Entries taken from a collection
--

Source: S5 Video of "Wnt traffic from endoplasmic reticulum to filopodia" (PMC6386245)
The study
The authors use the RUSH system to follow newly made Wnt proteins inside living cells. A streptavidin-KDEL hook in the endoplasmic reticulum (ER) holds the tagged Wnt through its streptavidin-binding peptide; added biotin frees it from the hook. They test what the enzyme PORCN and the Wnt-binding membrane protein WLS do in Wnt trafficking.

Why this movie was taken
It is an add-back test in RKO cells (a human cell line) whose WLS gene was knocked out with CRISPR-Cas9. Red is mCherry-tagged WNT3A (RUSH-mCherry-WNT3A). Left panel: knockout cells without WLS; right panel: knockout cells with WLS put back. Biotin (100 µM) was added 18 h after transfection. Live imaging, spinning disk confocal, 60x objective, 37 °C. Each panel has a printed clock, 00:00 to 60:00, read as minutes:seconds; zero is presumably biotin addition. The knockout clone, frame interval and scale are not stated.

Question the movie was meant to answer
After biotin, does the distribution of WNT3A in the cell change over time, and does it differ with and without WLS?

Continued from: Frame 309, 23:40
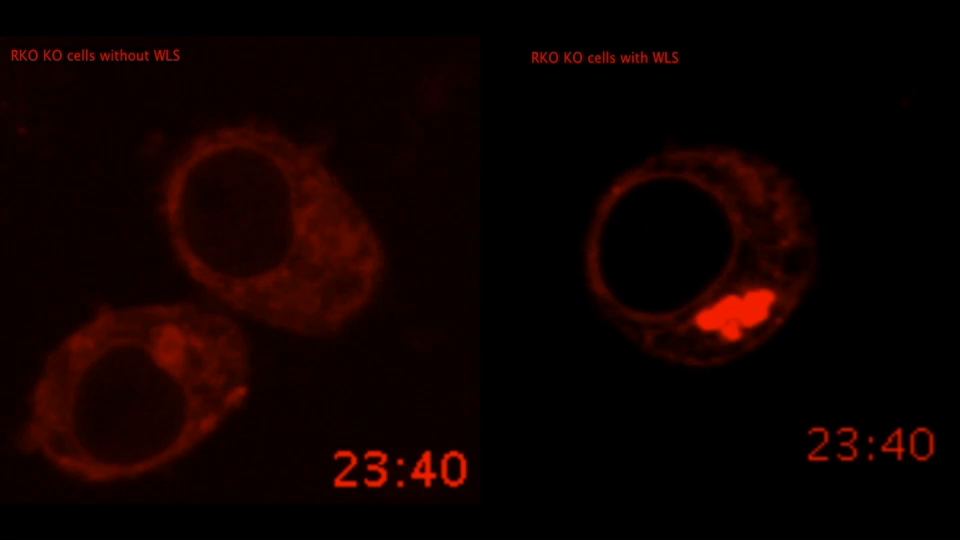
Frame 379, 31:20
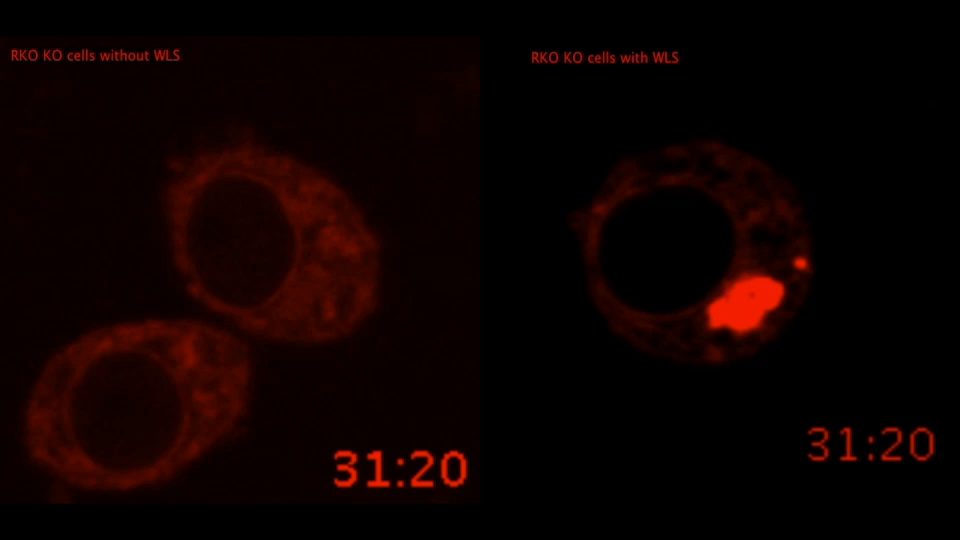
The rescued cell is still adding WNT3A to its Golgi-like store while small bright structures collect beside it and the ER supply runs down. After 24:00 the store swells, reaching its largest outline at about 27:00 and staying large and compact to 31:20, so delivery still at least matches exit, although a tilt of the ribbon could add to the change. Small projections at its outer end at 25:00 and 26:00, and a spot beside it at 27:00, could be forming carriers or ribbon edges. From 28:20 one bright spot can be followed in every 20 s image, lying between store and cell edge. It brightens, but drifts outward by less than a tenth of a nuclear diameter in three minutes. That is far too little for a carrier running along a microtubule; a tethered carrier, or an endosome holding WNT3A, fits better, and fusion is not seen. The nuclear envelope and mesh look fainter, through continued export and some bleaching, and the panel's dark display cut-off exaggerates the fading of dim structures.

The knockout cells still hold WNT3A in the ER. The lower cell's patch shrinks and fades, and its edge spot is not distinct after about 25:40, perhaps through focus; neither suggests growing export. The upper cell's patches come and go.

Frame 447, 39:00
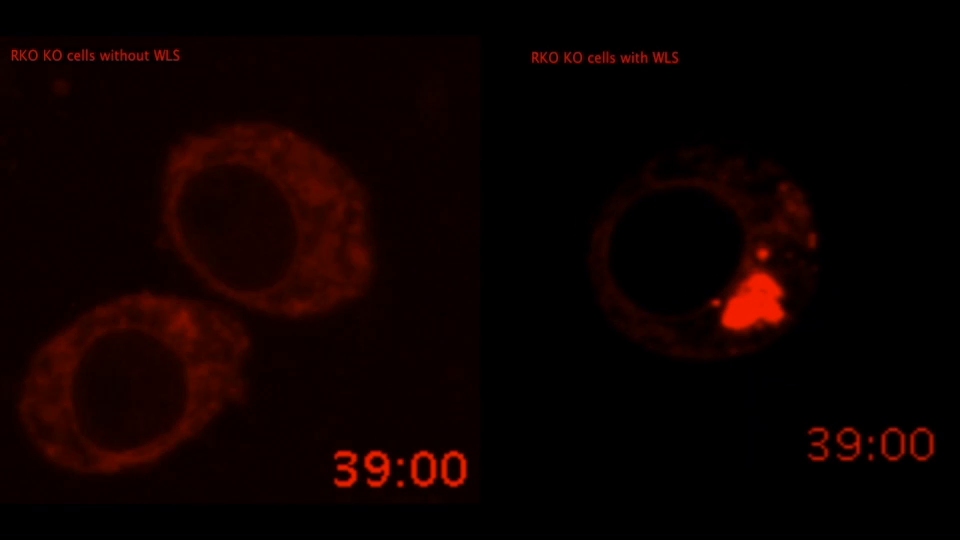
The rescued cell keeps a large Golgi-like store with a few bright, long-lived structures around it, while its ER signal keeps falling. Bright spots are most numerous at about 30 to 36 min, with three between the store and the cell edge at 33:40, and fewer stand out afterward. The spot near the edge stays until 36:00, weakens by 36:20 to 36:40 and is gone by 37:20, so it lasted about eight minutes almost in place. A second spot touches it at 32:40 and is not seen separately at 33:00, so the two may have merged. Such behaviour suits an endosome or a tethered carrier better than prompt fusion with the surface, and its loss could be fusion or a focus change. Another spot approaches the store from 37:40 to 38:00 and stays close to it to 39:00, so not every spot is heading outward. The store becomes lobed and slightly smaller in outline, which only hints at exit beginning to outpace supply. The ER and nuclear envelope are now faint, with bleaching and the display cut-off contributing, and no surface rim forms.

The knockout cells still hold WNT3A in the ER. The lower cell's patch is still there, so its earlier fading was probably focus, and brief edge spots at 33:40 and 37:40 do not establish export.

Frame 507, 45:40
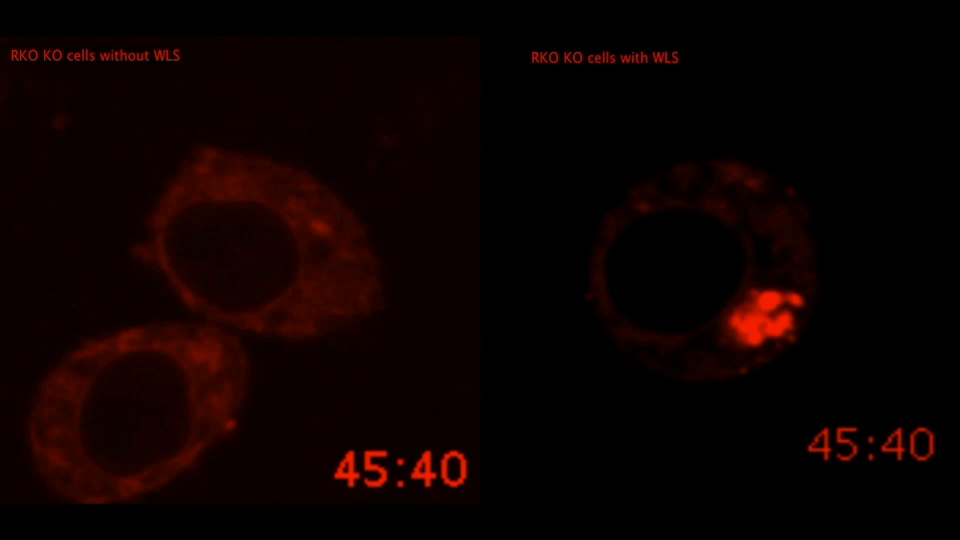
The rescued cell is probably now losing WNT3A from its Golgi-like store faster than the depleted ER refills it. The store is a solid, near-saturated body until about 41:00, then roughens at its outer face. Small projections point toward the nearby cell edge at 43:20 and several dots surround it at 44:20. By 45:40 it resolves into separate lobes with dimmer gaps and an arm reaching outward. Tubules and carriers budding from the Golgi would look like this, but a tilted ribbon, bleaching below saturation or some Golgi loosening could contribute. The two spots beside the store at 39:00 are gone by 40:00, and later ones cannot be linked into tracks, so fusion and secretion remain unseen. No surface rim forms.

The knockout cells still hold WNT3A in the ER, including the nuclear envelope. The upper cell's spot beside the nucleus and the lower cell's edge spot last from about 43:20 and 42:20 without growing into a Golgi-like store, so they look more like aggregates or endolysosomes than export.

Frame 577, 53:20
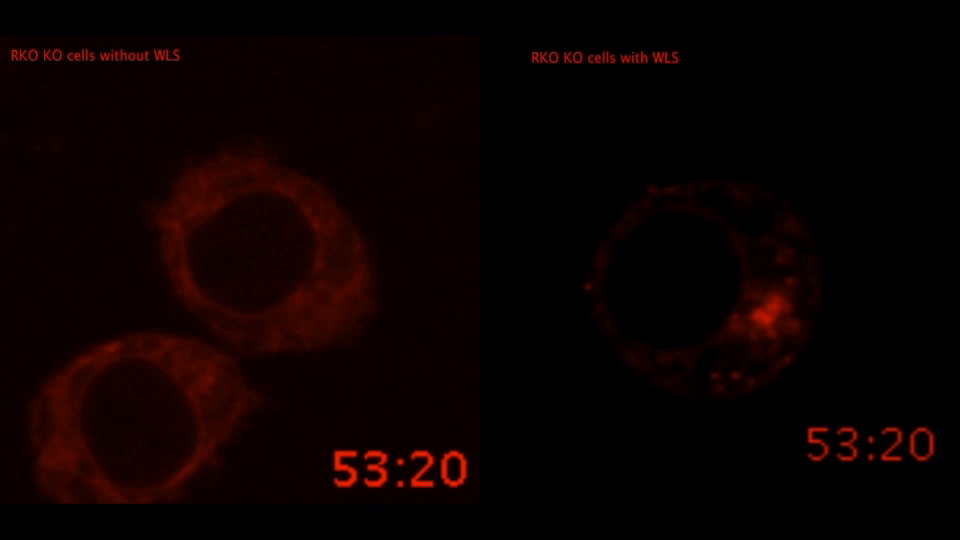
The rescued cell is probably losing WNT3A from its Golgi-like store faster than it arrives. The store is compact again at 47:00, so the lobes at 45:40 were partly a focus effect, but it is smaller than at 41:00. After 48:00 the decline steepens: the store shrinks and dims by 49:20, breaks into lobes and dots by 50:40, and is a weak, diffuse patch at 53:20. It flickers on the way, brighter at 50:00 and 51:00, so focus distorts single frames, but the trend continues while the knockout cells barely dim, so bleaching alone does not explain it. A handful of small spots lie around the store and at the cell edge, even beyond the nucleus. They stand out partly because the ER behind them has faded; at most a few more are bright than before. They could be dispersing carriers, endosomes or Golgi fragments; the intact nucleus argues against mitotic Golgi breakup. The imaged slice loses WNT3A overall, instead of merely redistributing it, which would fit secretion, but neither fusion nor a surface rim is seen, so secretion is inferred.

The knockout cells still hold WNT3A in the ER. The upper cell's bright spot beside the nucleus lasts to 51:40 and the lower cell's edge spot to about 47:40, without a comparable Golgi filling and emptying cycle. This strengthens the case that export here depends on WLS.

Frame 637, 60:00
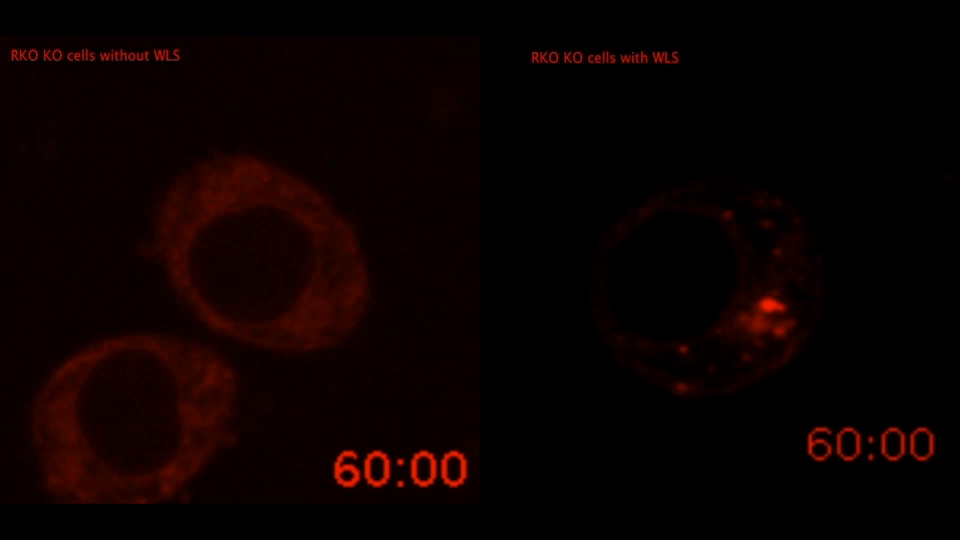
The rescued cell ends the hour with a reduced Golgi-like store and scattered small structures, and only a faint ER signal. The store regains a compact, bright, lobed form at about 58:40 to 59:40, so focus had deepened its earlier fading. It remains about half, or less, of its 47:00 signal, so net loss is likely. Separate spots keep changing position and number, reaching the cell edge at 58:40 to 60:00, as carriers or endosomes would. Total WNT3A in the imaged slice has fallen by roughly half since 47:00, while the knockout cells dim by under a tenth. Bleaching alone would not produce that difference; secretion, degradation or movement out of the plane could. The nuclear envelope and mesh are very faint, through export, bleaching and a display that cuts off dim signal. Fusion, a surface rim and secretion are never seen.

The knockout cells still hold WNT3A in the ER and nuclear envelope, and the upper cell's streaks at 54:20 and 59:00 do not last. After an hour, biotin has produced no comparable export there, supporting a WLS requirement for efficient ER exit. Only three cells are shown, and unhooking in the knockout is not independently verified.

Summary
RKO cells make WNT3A in the ER, where the streptavidin-KDEL hook holds it until biotin competes it off. From other work, PORCN adds a lipid to Wnt and WLS carries lipidated Wnt onward (PMC10112924). All three cells begin with WNT3A in the nuclear envelope and ER mesh (00:00). In the rescued cell, WNT3A begins gathering beside the nucleus at about 03:20 to 04:20 and forms a ribbon-like, very probably Golgi, store by 08:20, as the ER dims. The store is largest at about 27:00 to 30:00, declines slightly after about 42:00 and steeply after 48:00. A first lasting spot outside it appears at 16:20, and brighter ones from 28:20. These are candidate carriers or endosomes; most stay near the store or cell edge. By 60:00 a reduced store, scattered spots and a faint ER remain. The knockout cells keep WNT3A mainly in the ER for the hour. Their patches never go through a comparable filling and emptying cycle. Membrane fusion and secretion are not seen.

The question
Yes: WNT3A redistributes after biotin in the rescued cell, from ER (00:00) to a Golgi-like store (14:20, 31:20), then to a reduced store and scattered spots (60:00). Without WLS, it remains ER-like at the same times. The movie answers clearly for these three cells that the distributions differ, and supports WLS being needed for efficient ER exit. In the paper's companion movie, a wild-type RKO cell fills a Golgi-like cluster from about 03:20 and another WLS knockout cell does not, so the rescued cell matches normal timing. As a general test it answers only partly: one rescued cell, no Golgi or plasma-membrane marker, no check that the hook released WNT3A in the knockout, and unknown expression levels. The knockout ER itself fades by about half, so much of the rescued cell's late ER dimming may be bleaching, exaggerated by a display that cuts off dim signal. Neither can explain the new, growing store, and bleaching alone does not explain the steep late loss of signal. Slow or minor WLS-independent export is not excluded.

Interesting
1. WNT3A stays in the Golgi-like store for roughly 40 minutes. This could reflect slow Golgi exit, or continued ER supply balancing exit. It is not peculiar to the rescue: companion movies show a wild-type RKO store still bright at 34:20 and Golgi-like WNT3A in a HeLa cell after an hour. The cause is uncertain, since saturation hides turnover. Photobleach the ER or the store and measure refilling, with a Golgi marker and another RUSH cargo for comparison.

2. Spots reach the rescued cell's edge without any WNT3A rim forming; one stayed between store and edge from 28:20 to about 36:20, brightening but barely moving. It might be a tethered carrier, or an endosome holding WNT3A. Meanwhile the slice loses about half its signal after 47:00, as secretion, degradation or movement out of the plane would cause. Confidence is low. Combine faster volume imaging, TIRF, endosome markers, dynamin inhibition and medium blots.

3. The lower knockout cell has a juxtanuclear patch, looped at 14:20. It is already there at time zero, about twice as bright as the nearby ER, and stands out no more 17 minutes later, so dense ER or an aggregate is likelier than Golgi entry after biotin. Confidence is moderate. Test with Golgi and ER-exit-site markers, PORCN inhibition and a lipidation-site mutant across many cells.

--

(EXERCISE): Among the lines above, find those containing the word "endoplasmic" and copy each.

(ANSWER SPACE):
Source: S5 Video of "Wnt traffic from endoplasmic reticulum to filopodia" (PMC6386245)
The authors use the RUSH system to follow newly made Wnt proteins inside living cells. A streptavidin-KDEL hook in the endoplasmic reticulum (ER) holds the tagged Wnt through its streptavidin-binding peptide; added biotin frees it from the hook. They test what the enzyme PORCN and the Wnt-binding membrane protein WLS do in Wnt trafficking.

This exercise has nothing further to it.